Only in one of the multiplex families studied a CNV co-segregating with ASD symptomatology was found. In contrast, CNVs were found in the other two multiplex families in which on the basis of the SRS scores of the parents the existence of an inherited and transmitted mutation located elsewhere in the genome can be presumed (Fig. 1a). Similarly, a de novo gain of CNTN6 or a paternally transmitted loss of CNTN5 (in family M2) may by itself be sufficient to cause ASD (in family S1), while a loss of CHL1 and part of CNTN6 (in family M3) may have to act in concert with a transmitted, presumably mutated, gene elsewhere in the genome. These findings emphasize that the phenotypic impact of CNVs of previously published candidate genes for ASD need to be re-assessed [1416, 32, 36]. Our data also add to the mounting evidence that two or even more loci may by additive or epistatic interactions be involved in the causation of ASD [8, 9, 16, 22].

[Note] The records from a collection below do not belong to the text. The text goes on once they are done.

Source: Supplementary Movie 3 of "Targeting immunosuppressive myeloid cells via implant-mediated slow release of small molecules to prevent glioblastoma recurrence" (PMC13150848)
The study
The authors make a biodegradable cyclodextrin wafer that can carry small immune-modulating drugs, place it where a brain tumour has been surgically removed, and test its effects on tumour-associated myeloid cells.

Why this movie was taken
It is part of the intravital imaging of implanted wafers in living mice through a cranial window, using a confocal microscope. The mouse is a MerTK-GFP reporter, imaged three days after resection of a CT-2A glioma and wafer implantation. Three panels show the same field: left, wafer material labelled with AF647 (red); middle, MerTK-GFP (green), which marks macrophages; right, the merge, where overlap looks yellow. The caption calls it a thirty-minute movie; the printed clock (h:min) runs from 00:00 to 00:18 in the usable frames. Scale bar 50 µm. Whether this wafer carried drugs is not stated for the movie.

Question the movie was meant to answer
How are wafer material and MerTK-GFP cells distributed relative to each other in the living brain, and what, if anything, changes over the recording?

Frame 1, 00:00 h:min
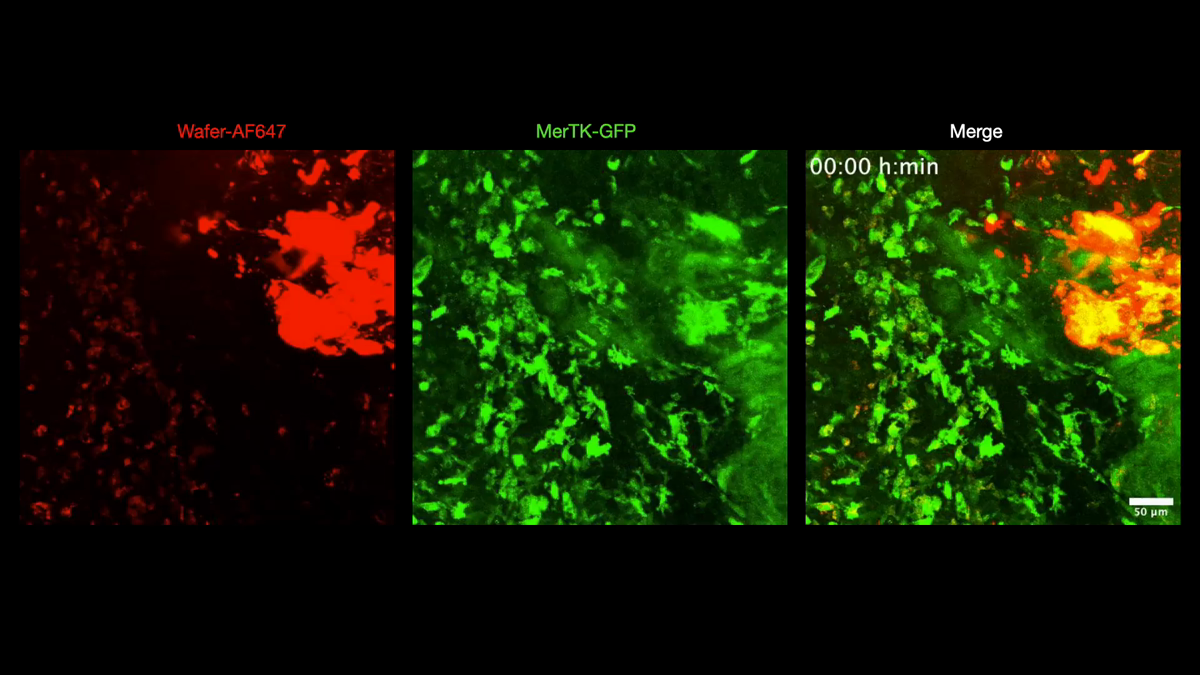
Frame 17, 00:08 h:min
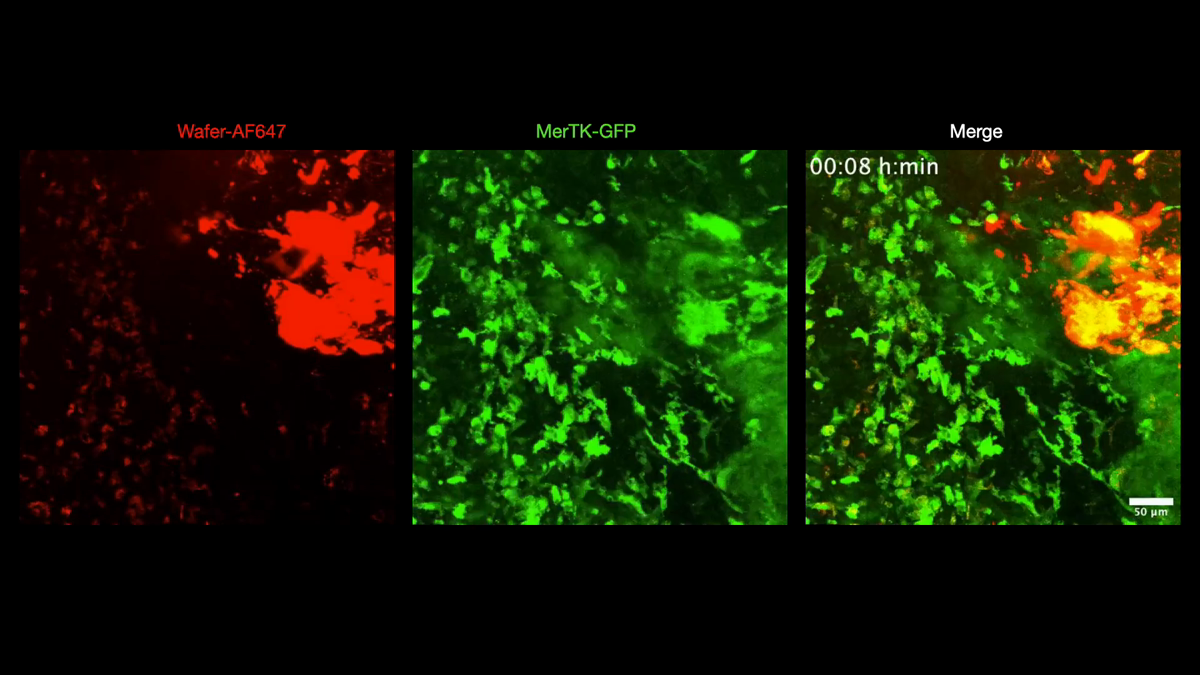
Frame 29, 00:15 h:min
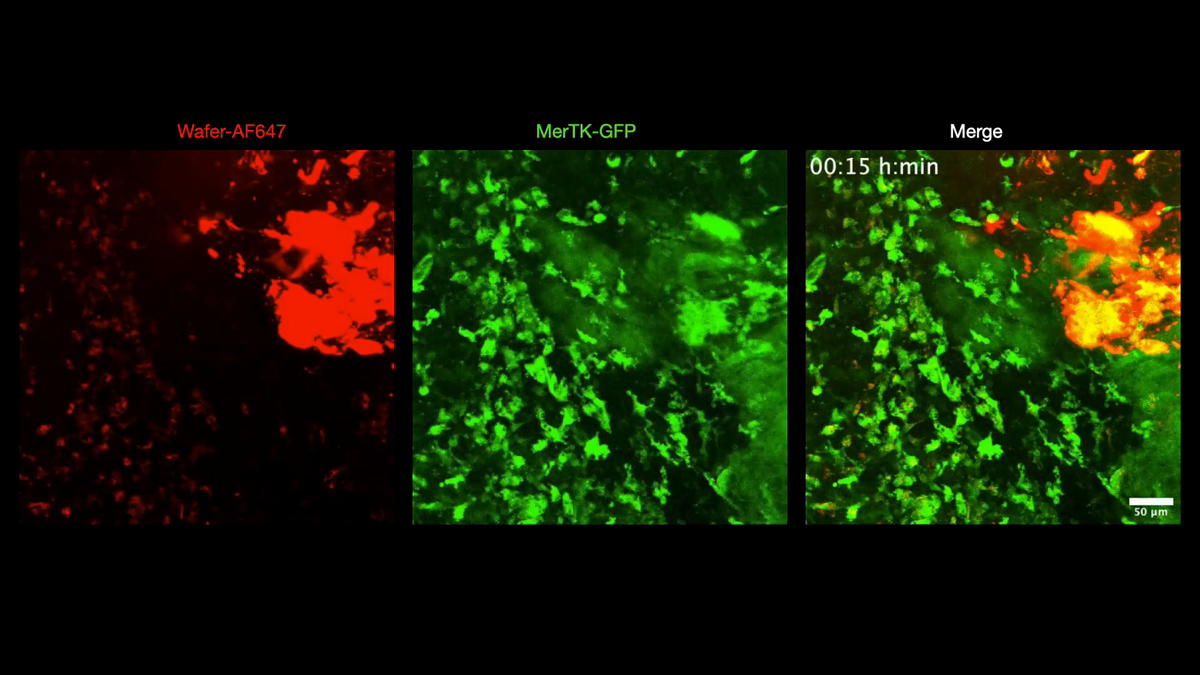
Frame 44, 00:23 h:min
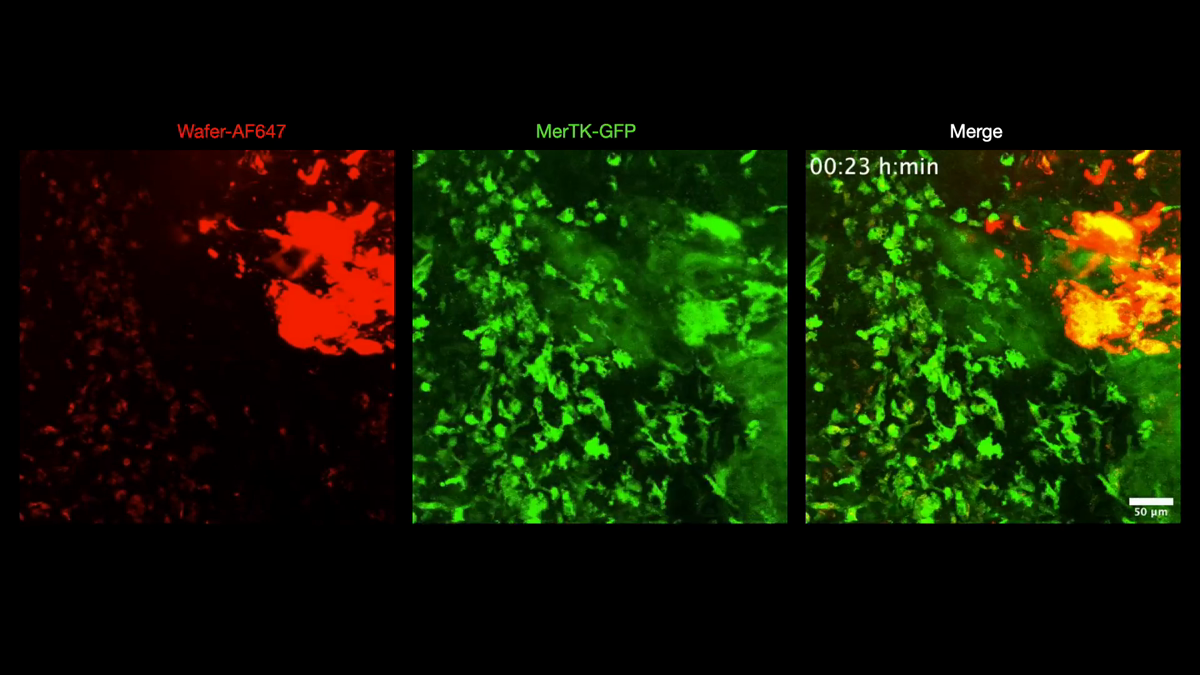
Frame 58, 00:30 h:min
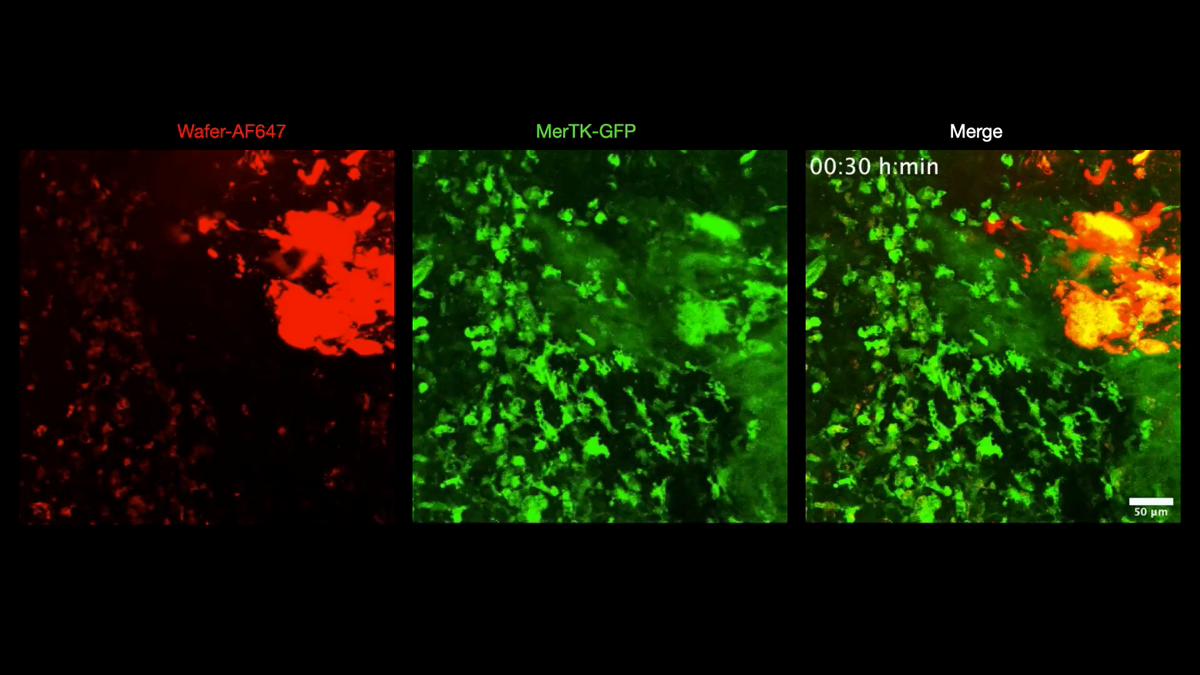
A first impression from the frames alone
A GFP-dim body moves wafer label about 25 µm away from the deposit. Seen: in the dark space a label-bearing body with little MerTK-GFP elongates, shortens and ends about 25 µm farther from the deposit, while neighbouring label stays still, so whole-field drift does not explain it. Other cell-sized labelled bodies in the lower crowd are also GFP-poor. Inference: a second, MerTK-low carrier (for example a neutrophil, a newly arrived monocyte or a surviving tumour cell) may handle wafer material and move faster than the MerTK-GFP cells. One object cannot establish a direction of transport.

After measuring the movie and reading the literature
One dim cell shifts wafer material locally
In one half-hour recording of one mouse, a single speck of wafer material moves about 25 micrometres together with faint green signal, most simply a dim macrophage or its arm, but the cell type cannot be told and the other specks show no outward trend.

Three days after surgery, macrophages crowd the margin of a dissolving wafer and many contain its red label. The first reader picked out one red body in the dark gap, poor in MerTK-GFP, that ended about 25 µm farther from the deposit, and proposed a second, MerTK-low carrier that may move faster.

The tests that would name the carrier, a lineage marker and a z-stack, cannot be run on this file. A test of whether GFP-poor bodies are faster was run twice and disagreed: linked tracks put them slower (median 0.8 against 2.3 µm), seeded tracks faster (9.7 against 4.1 µm, 11 and 140 seeds). The first loses stretching bodies; the second counts the mover twice and may hop. That question stays open.

What is seen is 1 body in 1 movie of 1 mouse. The file repeats one half-hour sequence, so the loops are not replicates. The label moves 25.3 µm net while the field shifts at most 0.4 px and three labelled neighbours move 3 to 5 µm. It stretches, its bright end fixed, then withdraws its rear and slides at just under 2 µm/min, as a crawling cell or cargo in a process might.

The body is dim in GFP but not dark. GFP under the label exceeds its ring at 19 of 19 time points; it falls where the label has left and rises where it arrives. A GFP ridge also persists where red is at background, so it is not bleed-through. A dim macrophage or process is my preferred reading, at about one half. Against it: 28% of dim pixels in the gap brightened as much as the ridge; the true timing beat 18 shifted ones only narrowly; and step changes did not covary (rho 0.20). A MerTK-low monocyte would look the same.

Around it, label goes with GFP: 9.8% of 164 red blobs are GFP-poor, against 42% for shifted positions. There is no outward trend (18 outward and 24 inward of 121; 19 and 21 of 151). Seven of 151 seeded tracks reached 20 µm, two being this body, so its distance is not proven unusual.

The paper describes macrophage uptake, and Fig. 3c already plots faint label in Ly6G and CT2A cells; I found no account of moving label. The nearest paper opened, PMC6993231, shows particle-bearing monocytes migrating in glioma. What remains new is one example with implant-derived material, cell type and cause of movement untested.

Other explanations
1) A MerTK-low carrier such as a new monocyte, neutrophil or tumour cell: about 0.3. FOR: GFP only about 25-30 units above background, bright cells about 175 above; Fig. 3c plots faint wafer signal in Ly6G and CT2A rows. AGAINST: GFP is not absent. A MerTK-low monocyte would look the same as a dim macrophage. Under 2 µm/min is slow for a neutrophil (established knowledge), a weak argument.
2) Depth change of a tilted labelled process: about 0.1. FOR: one 2D view, nearby processes change. AGAINST: stable deposit and neighbours.
3) Acellular fragment pushed by cells: about 0.1. FOR: wafer fluoresces in green too (Fig. S11 legend), which would also make green travel with red. AGAINST: ordered stretching and rounding; ridge outside the red; GFP excess rises (14.5 to 21) while the red falls (maximum 120 to 82).
4) Field drift, splice or loop artefact: not supported within the first loop.

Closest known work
Nearest: PMC6993231 (opened): glioma under a cranial window, Cx3cr1-GFP mice, fluorescent iron oxide particles in TAM processes and a monocyte migrating with its particles. Same: label-bearing myeloid cells that move. Differs: intravenous particles, not an implant. Left as new: one example with implant-derived cyclodextrin, cell type unknown.
PMC13150848 (source, opened): uptake and cell types, no movement described in what I read.
PMC4711745 (opened): TAMs as a nanoparticle depot; neutrophils took up no significant amount there. Different material and tumour.
PMC9798303 (opened): TAM migration speed in glioma, no implant label.
PMC4489184 (opened): Csf1r-EGFP cells near corneal hydrogels for 30 min, limited migration with blank gels; no label tracking in the passages read.
PMC13649320 (opened): particle exit after device degradation; no single-cell imaging in the passages read.

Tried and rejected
Outward transport, not found: 121 linked tracks gave 18 outward and 24 inward (>2 µm), median -0.6 µm; 151 seeded tracks gave 19 outward and 21 inward (>=5 µm).
Faster GFP-low class, undecided because the two trackers disagree. Linked: GFP<55 median 0.8 µm against 2.3 µm, but that tracker fails its positive control, catching only 6.4 of the mover's 25 µm. Seeded: GFP<55 median 9.7 µm (11 seeds, at least two of them the mover) against 4.1 µm (140), with 5 of 11 against 38 of 140 moving >=10 µm. The seeded tracker catches the mover but can hop between crowded blobs. My earlier statement that GFP-poor material is mostly stationary rests on the linked tracks alone.
Rarity: 7 of 151 seeded tracks moved >=20 µm; two are the mover, the others were not checked by eye, so 25 µm cannot be called unique.
Rho 0.96 between label position and GFP box not used: both drift upward.
Red in the lower-left fell from about 20 to 16 while green held; it does not explain displacement.
A check failed and was rerun as a check.

Systematic evaluation of CNVs, by taking into account data on gene content and brain transcription, their mode of inheritance, and the outcome of the SRS in probands and parents, allowed us to attribute a sufficient or an additional impact of each CNV on the ASD phenotype of the proband. Thus, our approach extends the scope of genome-wide CNV profiling beyond de novo CNVs in sporadic patients. This also may constitute a first step toward uncovering the missing heritability in genome-wide screening studies of complex disorders [44]. Considering the relatively small size of our sample and that it refers to a specific subset of patients with ASD, our study does not yet allow for exhaustive conclusions [21, 36]. Yet, our study does suggest that in particular in multiplex ASD families not yet discovered, dominantly acting mutations or non-genetic factors may be involved. It is conceivable that in such families several loci may, by additive of epistatic interactions, provoke the ASD phenotype in some, but not all, probands. Multiplex families, such as family M1 and M3 in this study, may represent excellent targets for the novel, genome-wide next generation sequencing approaches [45]. Future replication of our systematic, family-based approach to CNV evaluation, complemented by genome-wide re-sequencing efforts and followed by gene prioritization, may enhance our insights into the impact of rare genetic variants on the etiology of ASD and other complex psychiatric disorders with a high heritability, such as schizophrenia, and idiopathic mental retardation [46, 47].